这大汉长的虎背熊腰,人高马大,心思还是挺细腻,盘问了几句,眼睛一斜:“这小娘们长的倒也白净,是个美人胚子,你们三英会能拿多少?”
“一百两白银!”韩玉用眼神示意了一下李鸢,报出了一个高价。
第三章 杀人
黑脸大汉一听一喜,但嘴里仍强行辩解几句:“这价格低了,再加一百两!”
手下的青皮混混一听这话纷纷附和,韩玉在赵鸢脸上抓了一把,笑道:“这丫头年纪太小,培养琴棋书画哪样不要大价钱?这价格不低了!”
一边说着一边看黑脸大汉的脸色,见他有些意动,爽快的掏出了五两白银说道:“这是定金,人我先带走,剩下的银两晚上送到!”这黑脸大汉犹豫了一下,一把捞过韩玉手里的银子:“这定金我收了,做买卖一手交钱一手交货,天霸会生意也这规矩。”
黑脸大汉心中甚是得意,手里这小娘皮今早被四平帮盯上了,但那群傻帽居然没看上,这才让神蛇帮捡了便宜。
“要是今晚没见着银子,这交易就废了。”黑脸壮汉得意的看了一眼韩玉,回头招呼道:“兄弟们,走!”
“行,黑熊老大,不过也让我验货。”韩玉瞬间下定了决心,搓了搓手:“要是这丫头有问题,你可得把定金退给我!”
黑脸大汉不疑有它,示意手下松手,韩玉也不客气凑过去检查,顺手揩了几把油,惹的一群混混哄堂大笑。

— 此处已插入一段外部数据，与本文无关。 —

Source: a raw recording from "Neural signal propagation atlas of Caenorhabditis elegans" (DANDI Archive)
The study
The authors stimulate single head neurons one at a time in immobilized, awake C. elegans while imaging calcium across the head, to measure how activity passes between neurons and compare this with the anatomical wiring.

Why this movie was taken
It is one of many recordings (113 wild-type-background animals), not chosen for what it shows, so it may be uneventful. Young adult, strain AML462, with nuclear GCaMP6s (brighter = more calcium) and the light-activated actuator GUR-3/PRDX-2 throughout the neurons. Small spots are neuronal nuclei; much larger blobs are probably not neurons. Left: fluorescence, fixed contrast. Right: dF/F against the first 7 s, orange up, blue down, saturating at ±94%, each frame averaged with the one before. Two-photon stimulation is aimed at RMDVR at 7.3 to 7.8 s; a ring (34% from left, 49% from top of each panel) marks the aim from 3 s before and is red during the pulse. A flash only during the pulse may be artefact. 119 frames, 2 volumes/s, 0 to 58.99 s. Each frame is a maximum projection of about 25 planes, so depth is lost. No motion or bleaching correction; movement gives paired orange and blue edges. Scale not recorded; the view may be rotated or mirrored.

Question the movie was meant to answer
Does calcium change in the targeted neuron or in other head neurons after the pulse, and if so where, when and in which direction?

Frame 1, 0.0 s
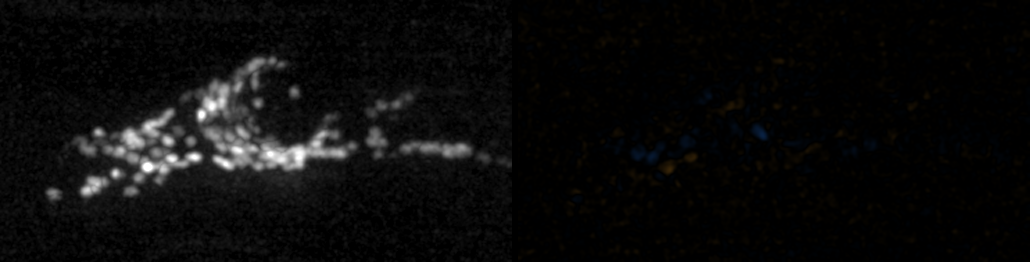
The head nervous system of this worm is at rest in the experimental sense, with spontaneous activity but no stimulus yet. GCaMP6s in the nuclei reports each neuron's calcium, smoothed relative to events at its membrane. The nuclei form a tapering anterior group, probably toward the nose, then a crowded arc and band that are likely the ganglia around the nerve ring, where most head synapses lie. The single file trailing away is probably ventral cord motor neurons.

The target, RMDVR, is known from other work as a cholinergic motor neuron that drives head muscles during bending, is coupled to other RMD cells by synapses and gap junctions, and can hold plateau potentials. Light should act through PRDX-2 and GUR-3 to depolarise it, and the question is whether calcium rises there and whether partners are excited or inhibited.

At present most nuclei sit close to their pre-stimulus mean. One nucleus among the ganglia behind the target site is modestly below it, so its calcium may rise later in the baseline, though a small shift could do the same. The weak dim and bright neighbours in the anterior group look more like movement. Uneven resting brightness partly reflects expression, so it cannot rank activity.

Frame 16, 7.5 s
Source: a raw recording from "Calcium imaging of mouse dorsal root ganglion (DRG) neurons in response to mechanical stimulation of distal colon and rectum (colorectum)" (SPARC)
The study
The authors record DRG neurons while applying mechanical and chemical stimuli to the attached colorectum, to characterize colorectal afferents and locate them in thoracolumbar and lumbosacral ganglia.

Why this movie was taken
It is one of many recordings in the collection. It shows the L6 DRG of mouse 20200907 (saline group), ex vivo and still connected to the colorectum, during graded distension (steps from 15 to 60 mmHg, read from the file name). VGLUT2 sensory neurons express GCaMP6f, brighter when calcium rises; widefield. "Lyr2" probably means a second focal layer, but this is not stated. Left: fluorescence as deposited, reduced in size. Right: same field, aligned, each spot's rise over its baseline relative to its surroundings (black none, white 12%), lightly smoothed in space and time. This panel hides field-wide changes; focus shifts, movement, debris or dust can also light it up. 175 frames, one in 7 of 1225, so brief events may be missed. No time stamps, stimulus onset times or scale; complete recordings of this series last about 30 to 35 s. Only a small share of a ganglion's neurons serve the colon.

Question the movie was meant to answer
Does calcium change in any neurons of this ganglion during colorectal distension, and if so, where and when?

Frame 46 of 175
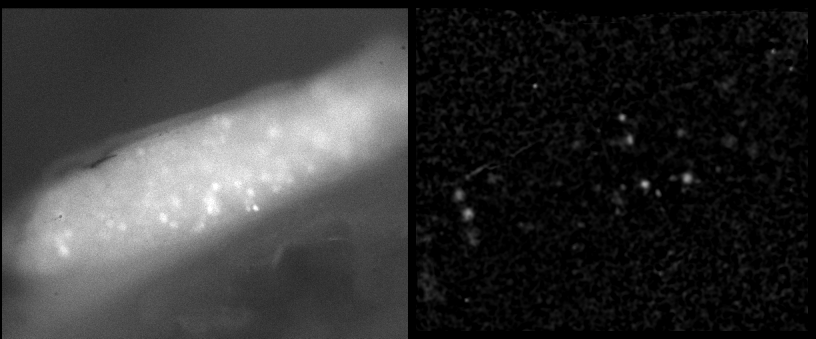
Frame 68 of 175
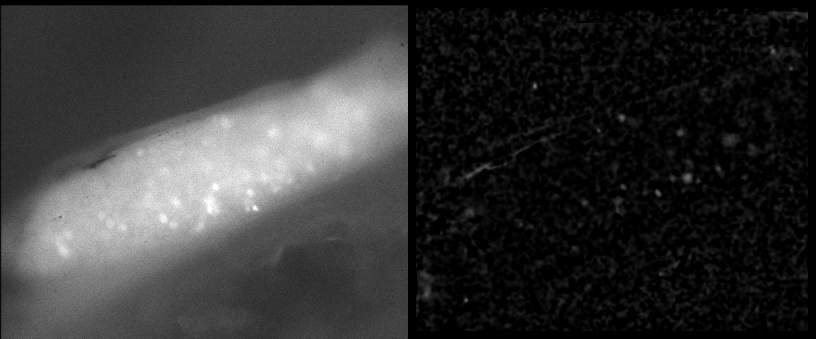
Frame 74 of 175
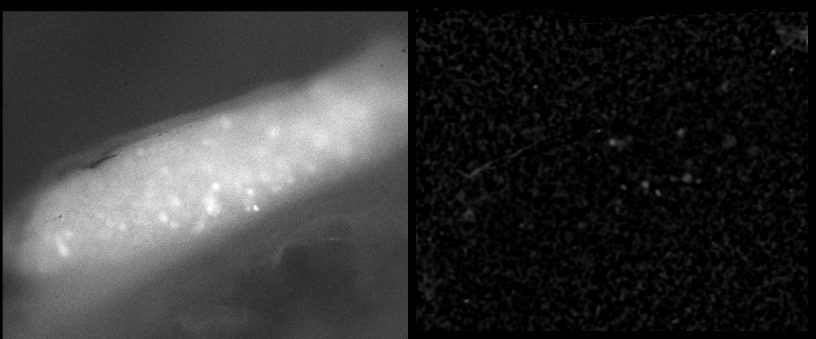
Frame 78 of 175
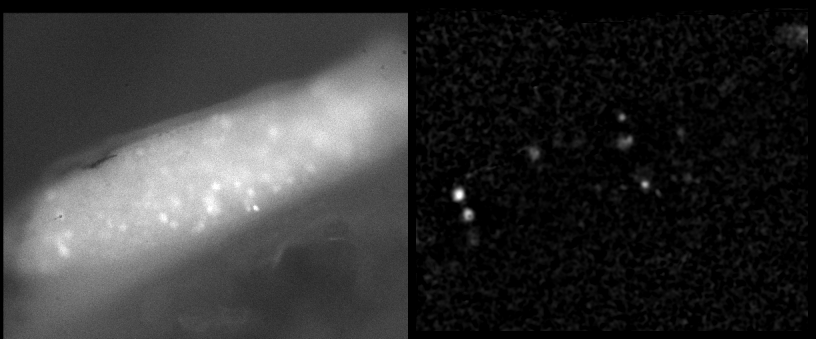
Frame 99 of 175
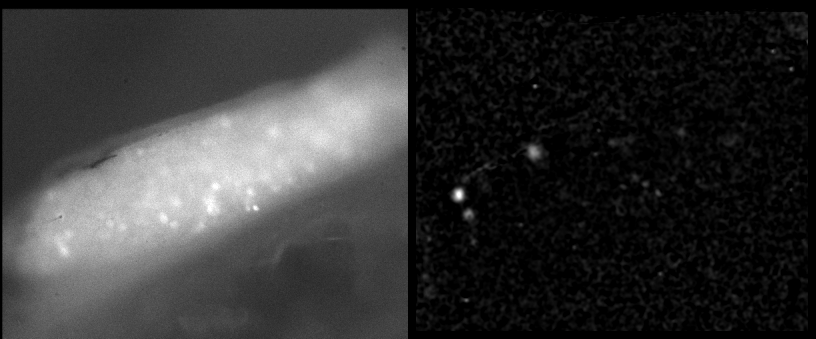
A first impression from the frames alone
A neuron sustained in pulls two and three goes silent in the largest pull and fires after it is released. Seen: this soma holds calcium through pull two (clear at frames 50-60) and pull three (78-97). It is absent at frames 110-131 while its immediate neighbour is at the display limit, then reappears at 133-147 (clear at 135) as that neighbour falls. The speck over it stays sharp and the rise is local, so focus loss is an unlikely cause. Established: strong drive can block spikes by depolarization, and spikes can fail to invade a DRG soma at the axon's branch point. Inference: overdrive block in the ending or at the branch point with rebound, a true off-response, or an ending mechanically unloaded at the highest stretch. Monotonic pressure coding does not predict it, and a soma-based census would misclass this cell as unresponsive at high pressure.

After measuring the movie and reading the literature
A gut neuron silenced by the strongest stretch
One gut-sensing nerve cell, very probably the same cell in two recordings of one mouse ganglion, responded to medium stretches of the colon, was nearly silent through the last and strongest stretch, and became active again about half a second after the stretch was let go.

What could not be tested: pressure, axon firing and random step order were not recorded, so the cause stays open. What is seen is one cell in one mouse, in 2 of 2 recordings where it could be found.

Sensory neurons of the gut wall are usually described as firing as much or more as pressure rises. In the main movie the tissue shifts in four stages of about 24 frames, matching the source protocol of four 5-second steps. Cell B, at the left end of the ganglion, rises weakly in step one and clearly in steps two and three (+7.3%, +7.5%). In step four it is nearly at rest (+0.5%), while neighbour A keeps 88% of its step-three response. Two to three frames after release, as A falls, B climbs again by 3.5% and fades by frame 150.

Lyr1, another recording of the ganglion, shows the same pair doing it again: +8.8%, +12.5%, +0.05%, then +8.2% after release. In both movies B's rebound is the largest in the ganglion. The microscope can record two planes at once, but the shared camera pattern at zero offset, different motion and different responses of A make two separate trials very probable.

Counts narrow the claim. Of the cells responding in step three, the full pattern is found in 1 of 5 in the main movie, 1 of 4 in Lyr1 (very probably the same cell) and 0 of 2 in two other movies. Silence in step four by itself is not special: 2 of 5 and 2 of 4 nearly vanish, and most weaken. The rebound sets B apart.

Artefacts explain little. The speck lies over B only in the main movie. Had B only left focus, it should have returned at full brightness when the tissue snapped back; instead it climbed (7.3 and 9.4 standard errors). A wide aperture finds no blurred light. Against this, central sharpness drops in step four and B's later fade follows the settling tissue.

The interpretation is partly supported. Spike failure under strong drive fits the silence and rebound, but the burst it predicts at the start of step four is not significant, and I withdraw my first impression of one. Changed geometry or muscle tension fits almost as well. Fatigue could explain silence, not the rebound. Order and size cannot be separated.

The source paper's classes assume response continues at 60 mmHg; its example traces could not be seen. The nearest opened paper, a bladder preprint, notes rare spontaneously firing afferents inhibited by noxious stimuli; what is left as new is mid-range activation and firing after release. Searches were limited to open papers. The deciding test is the largest step alone, from rest and in random order, while recording the axon.

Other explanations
1. Changed geometry or unloading of the ending at the largest stretch, or muscle contraction on release driving it (about 0.35). For: same pattern; the delay would suit muscle. Against: nothing decisive; wall length and pressure not recorded.
2. Adaptation or fatigue after the earlier steps, plus a separate off-response (about 0.15). For: steps always ascend; all 5 main-movie pull-3 responders are weaker in pull 4, and 2 of 5 nearly vanish. Against: B went from silent to active within about 0.5 s of release with no rest, in both recordings.
3. Defocus or movement hides B in pull 4 and its return reveals it (about 0.05). For: sharpness in the centre falls (main 0.0472 to 0.0437 from pull 3 to pull 4; Lyr1 0.0373 to 0.0343), and B amplitude correlates with the slowly settling tissue shift after release (0.49, 0.46). Against: centre sharpness does not recover after release (0.0443, 0.0345); B climbs for several frames after the main snap-back (7.3 and 9.4 SE), whereas a hidden decaying signal would be brightest at once; a 9 px aperture reads rest in pull 4 (main 0.9743 against 0.9741; Lyr1 0.9629 against 0.9635); left-end sharpness holds.
4. Speck artefact (under 0.02): no speck over B in Lyr1.
5. The two movies are the two simultaneous planes of one trial (about 0.05): this two-camera setup could do that. Against: same fixed camera pattern at zero offset, different motion traces (max 27 against 23 px), different pull-1 response of A. If true, the repeat would be 1 event, not 2.
6. Stray light from A: B and A move in opposite directions after release.

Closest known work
Nearest opened: PMC13254814 (bladder preprint, passages): an occasional class that fires constitutively and is inhibited by noxious stimuli. Same: inhibition at high pressure. Left as new here: activation by middle steps and firing after release, in a colorectal cell.
PMC7991386 (opened, passages): same rig and steps; its distension classes all include a response at 60 mmHg.
PMC6513768 (opened, passages): 791 colorectal afferents, same four classes; nothing matching in passages read.
PMC6288476 (opened, passages; review): muscular afferents are wide dynamic range, mesenteric ones rapidly adapting; no non-monotonic or off class in passages read.
PMC3791392 (opened, passages): calcium imaging of stretch-activated endings in mouse colon; no matching finding.
PMC4686302 and PMC12444853 (abstracts only): spike failure at the branch point and gating in the ganglion, mechanism leads.

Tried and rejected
Focus loss, movement, speck and bleed from the neighbour, each tested and found poor. Simultaneous-plane duplication found unlikely. Onset bump at pull 4: looked real by eye, not significant when tested, withdrawn. The template fit in the main movie is noisy because of the speck and does not itself resolve the rebound or silence there (0.06 in both); the disk/ring trace does. T13 (86,178) passes the off test (z 6) but is only the slow decay of a cell active throughout pull 4. Dots such as (127,84) in Lyr3 look like fixed dust. Identity of C and D between the two movies is unproven (trace correlations -0.22, 0.26), so they are not used as replicates.
Processing: measurements use the deposited fluorescence, not the enhanced panel. Frame thinning can hide brief spikes in pull 4 but cannot create a rise lasting about 15 frames; ring division could create opposite changes only if the surround changed, and plain-tissue rings stay within about 1%.

“好了,没问题。”韩玉趁着众人不注意耳语了几句,然后转身嘿嘿一笑:“没问题,我这还有五两,晚上在付九十两。”黑熊一听又有银子,黑乎乎的大手伸了过来,忽见此人从怀中掏出了一把明晃晃的匕首,朝着脖子刺了过来。黑熊吓了一跳,长期混江湖的经历还是让他反应过来,一双大手朝着韩玉的手臂抓了过去,同时脑袋一偏,被吓了一跳心底冒出无数恶毒念头。
可惜这一下抓了一空,韩玉匕首向着旁边一划,但左手狠狠地向他的胯下抓去。
“啊...”
一声惨呼,黑熊双手捂裆,韩玉趁机一把抓住他的脖子,明晃晃的匕首抵了进去,匕首血槽上滴答着鲜血。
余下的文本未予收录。